Nervous Systems and Behaviour
Proceedings of the 4th International Congress of Neuroethology
September 3-8, 1995 Cambridge

How are object images represented in the monkey brain?

I. Fujita
Department of Cognitive Neuroscience, Osaka University Medical School, and PRESTO, Research Development Corporation of Japan, Suita, Osaka 565, Japan.

The retina transmits visual information to the brain in the form of activity in neurons arrayed on a 2-dimensional plane, each encoding local luminance an/or wavelength. This information is then processed step-by-step along the visual pathway, and a neuronal representation of objects should finally acquire characteristics that are useful and efficient for object recognition. We investigated how this is done in the monkey brain by studying area TE of the inferior temporal cortex. This area occupies the final stage of the macaque visual cortical pathway crucial for object recognition, and its functional architecture should reflect the final form of object representation in the brain.

Most TE cells do not respond to all objects, but to a subset, often only a few, objects among hundreds of objects tested.
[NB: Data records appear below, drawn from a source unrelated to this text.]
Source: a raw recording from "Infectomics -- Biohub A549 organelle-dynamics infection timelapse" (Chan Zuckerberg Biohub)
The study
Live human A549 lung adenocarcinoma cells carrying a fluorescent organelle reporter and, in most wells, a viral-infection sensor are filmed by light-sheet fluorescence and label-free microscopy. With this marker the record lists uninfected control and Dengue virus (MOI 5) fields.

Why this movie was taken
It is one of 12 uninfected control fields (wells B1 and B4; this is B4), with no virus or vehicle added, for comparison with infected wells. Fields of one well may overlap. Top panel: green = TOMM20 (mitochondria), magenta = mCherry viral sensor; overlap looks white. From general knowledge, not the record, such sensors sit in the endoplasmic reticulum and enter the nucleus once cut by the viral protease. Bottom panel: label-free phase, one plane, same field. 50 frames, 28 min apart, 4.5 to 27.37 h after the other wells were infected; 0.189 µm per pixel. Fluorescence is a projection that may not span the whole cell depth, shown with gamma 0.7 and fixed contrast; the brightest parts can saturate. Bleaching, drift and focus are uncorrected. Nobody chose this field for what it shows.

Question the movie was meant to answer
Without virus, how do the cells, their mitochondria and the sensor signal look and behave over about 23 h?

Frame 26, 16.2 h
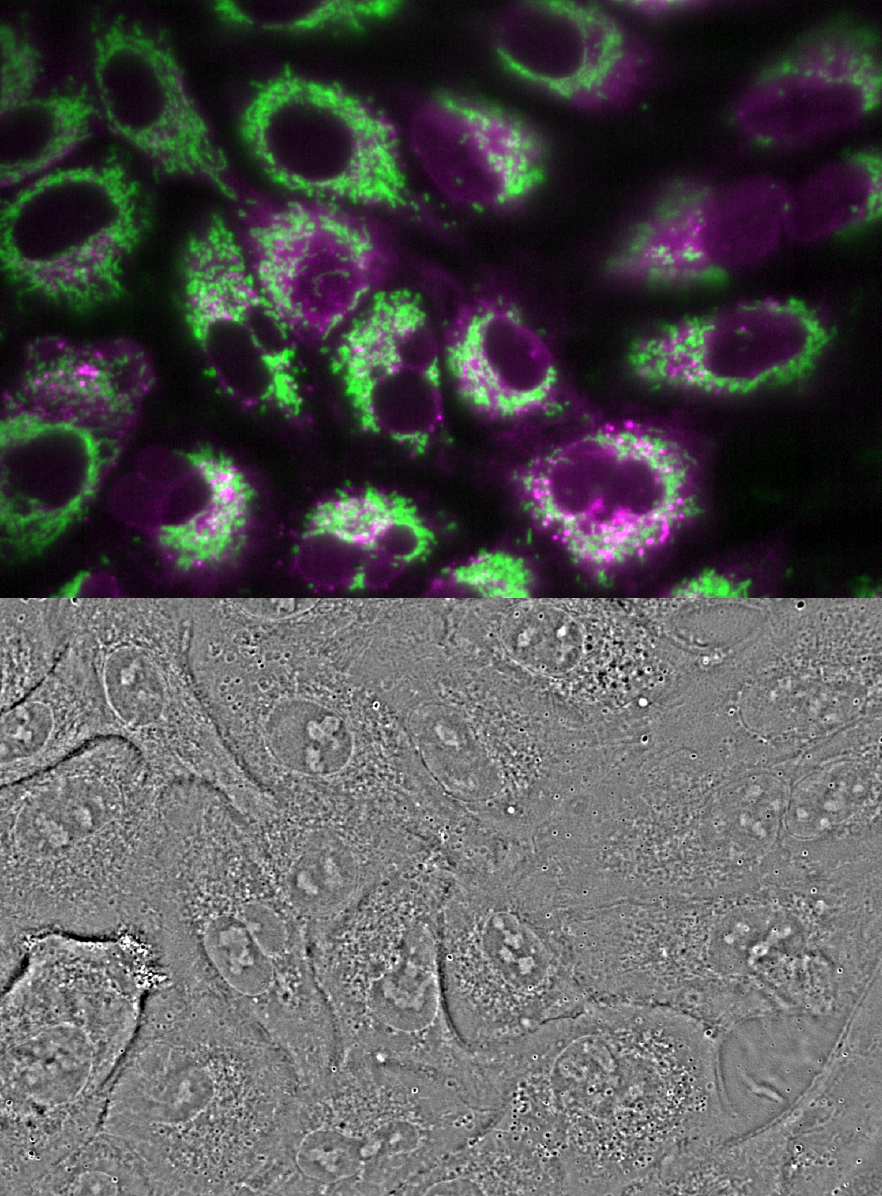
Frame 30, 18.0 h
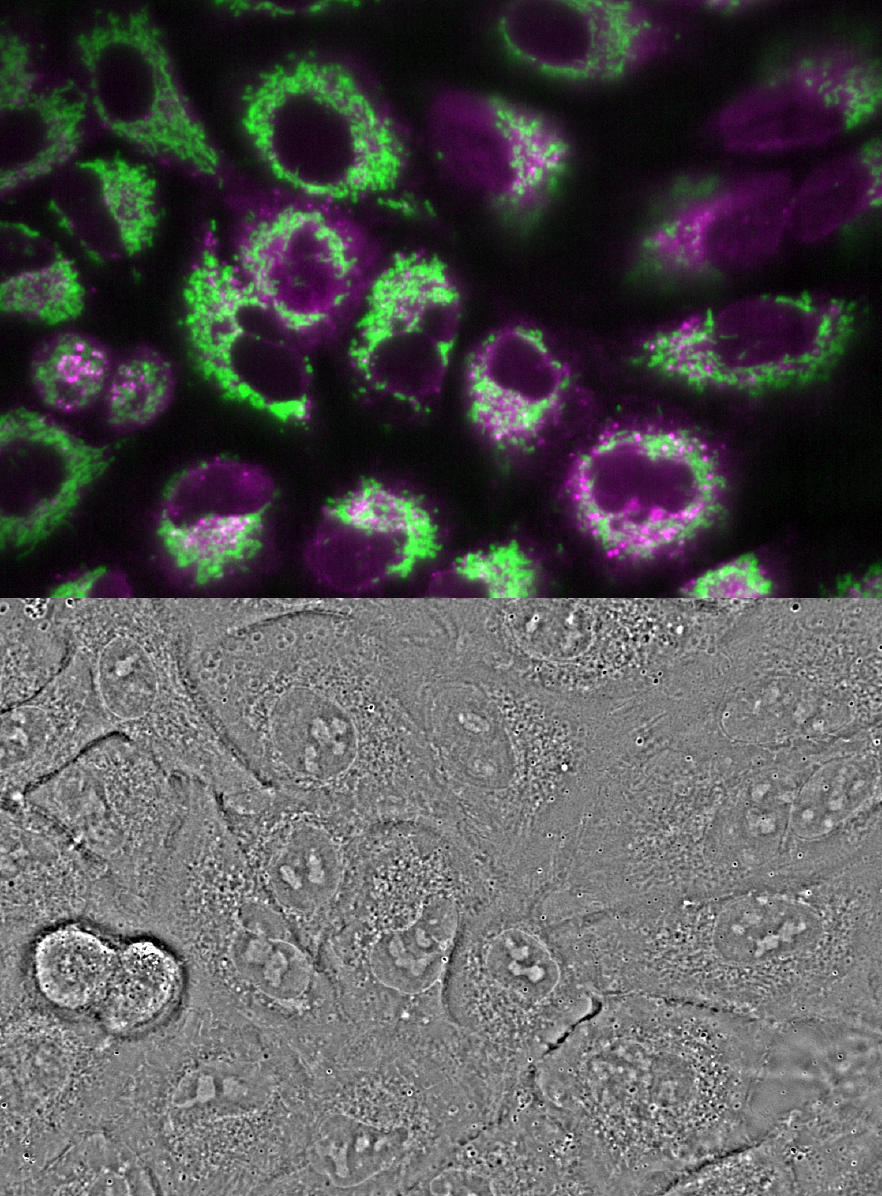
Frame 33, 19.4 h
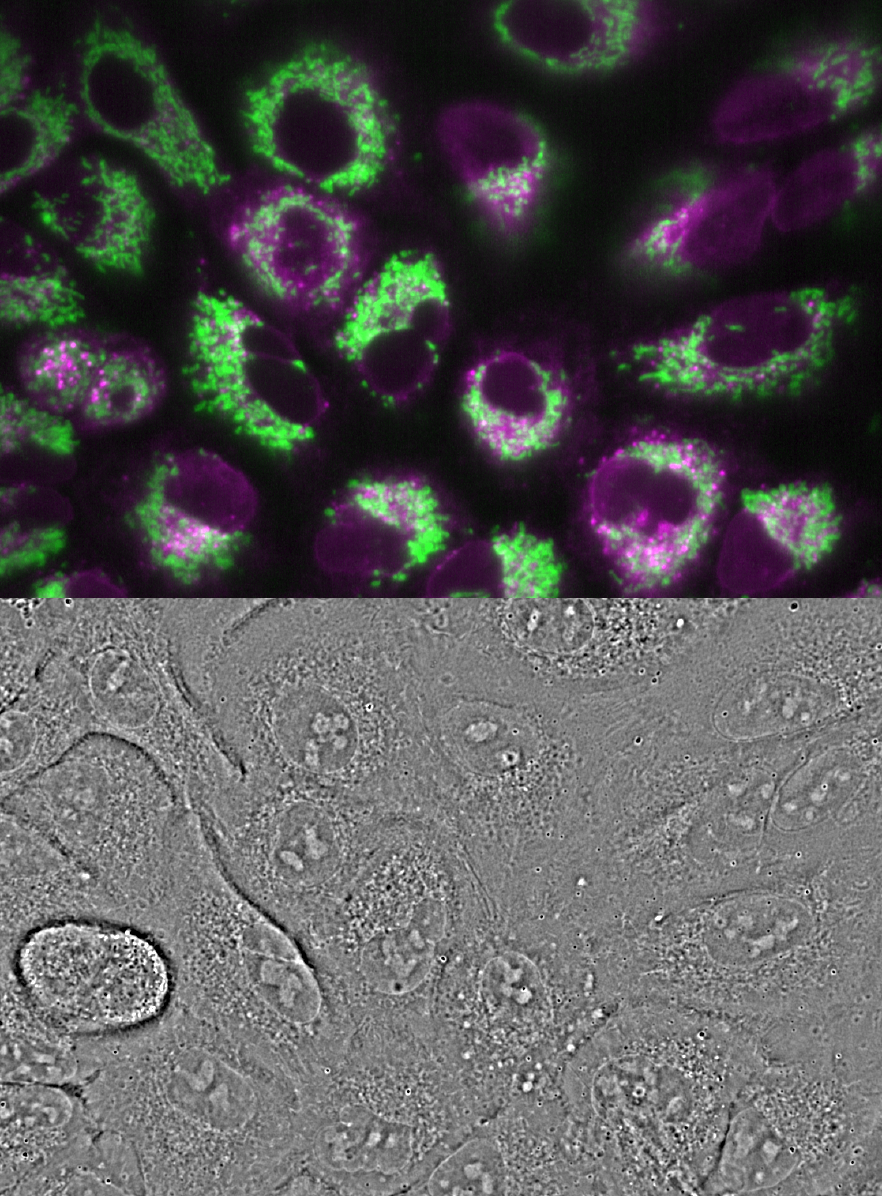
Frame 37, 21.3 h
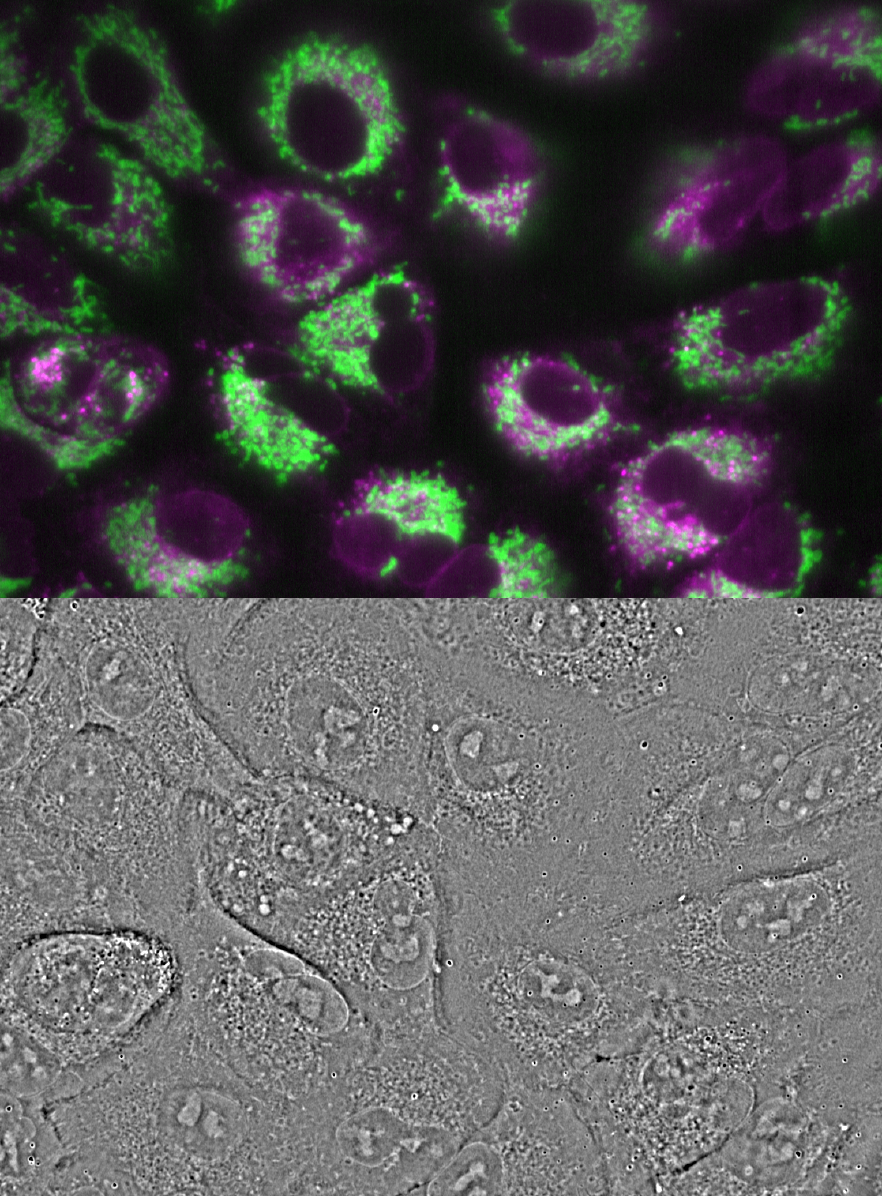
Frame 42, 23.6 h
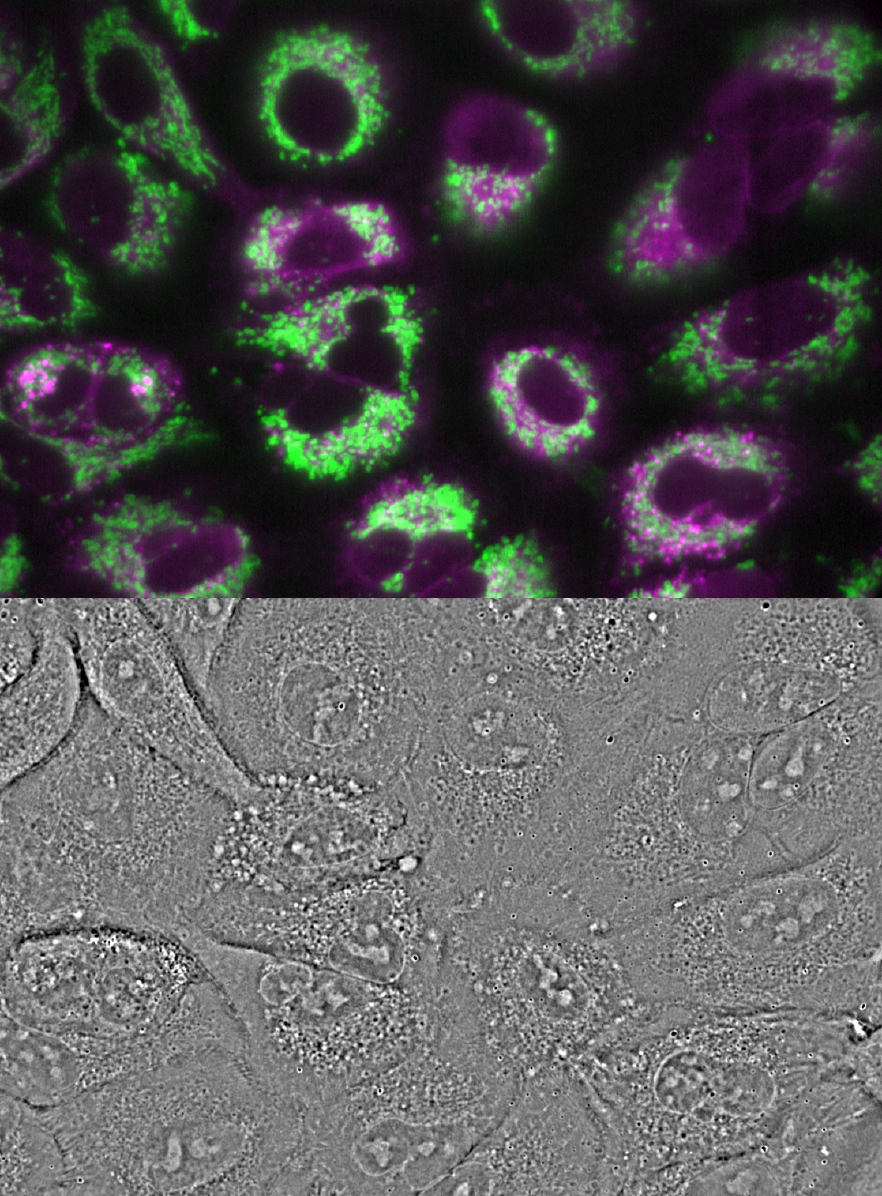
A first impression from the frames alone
A pair of neighbouring cells turns together as a doublet before one divides. Seen: the two lobed-nucleus cells sit side by side for about 12 h. Between about 16.6 and 23.2 h the line joining them swings to nearly perpendicular to where it began. Over the same hours the mitochondrial cluster and nucleus of each cell turn in the same sense: in one, mitochondria go from above the nucleus to beside it; in the other, from beside to beneath. The notes treat these as separate within-cell rotations, but shared direction plus orbiting looks more like one rotating pair. Known: coherent rotation of cell doublets is described mainly on micropatterns or in 3D culture. Inference: crowding as the sheet closed may have confined the pair enough to rotate; passive shear by the neighbouring blebbing cell is the main alternative.

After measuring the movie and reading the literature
Neighbouring cells swing around, but not as one
One pair of neighbouring uninfected lung cancer cells swung about 55–75 degrees around each other over some seven hours before one divided, but only one of the two cells ended up clearly turned, so over the whole episode they did not rotate as a unit.

The test the claim needs, that both cells' internal angles follow the pair axis, came out against it over the whole episode and for only half of it in favour. The second test, how often such pairs turn, could not be run reliably.

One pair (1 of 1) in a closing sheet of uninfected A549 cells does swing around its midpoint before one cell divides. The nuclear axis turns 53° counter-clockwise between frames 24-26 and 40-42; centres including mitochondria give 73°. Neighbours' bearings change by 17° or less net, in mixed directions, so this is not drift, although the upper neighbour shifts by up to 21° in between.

These cells are selective for visual features shared by the objects, such as a particular shape, color, texture or a combination of these. Although stimulus features critical for activating TE cells are more complex than those at earlier visual cortices, they are still simpler than the complex features of objects around us. Individual TE cells do not signal abstract representation of a particular object.

TE cells with similar selectivity cluster in multiple columns separated by those with different stimulus preferences. Stimuli which activate cells in one column do not excite cells in adjacent columns. The width of each column is 0.4-0.5 mm on average. Repeated recordings from the same site suggest that stimulus selectivity of columns remains stable for at least 30 days. The discreteness and temporal stability of TE columns allow us to estimate the number of columns in area TE. The number is estimated to be 1300-2000. The number of distinct object features represented in the TE may be smaller than this number, because there appear to be multiple columns selective for similar features.
Although stimulus selectivity of columns remains stable in the present experimental conditions, this does not exclude the possibility that the columns in the TE can be reorganized under certain circumstances. Indeed, stimulus selectivity of cells in the TE and an adjacent area in the perirhinal cortex has been shown to change when monkeys are trained to memorize and discriminate artificially synthesized shapes. The results, taken together, suggest that TE columns are dynamically maintained and, when necessary, can undergo changes.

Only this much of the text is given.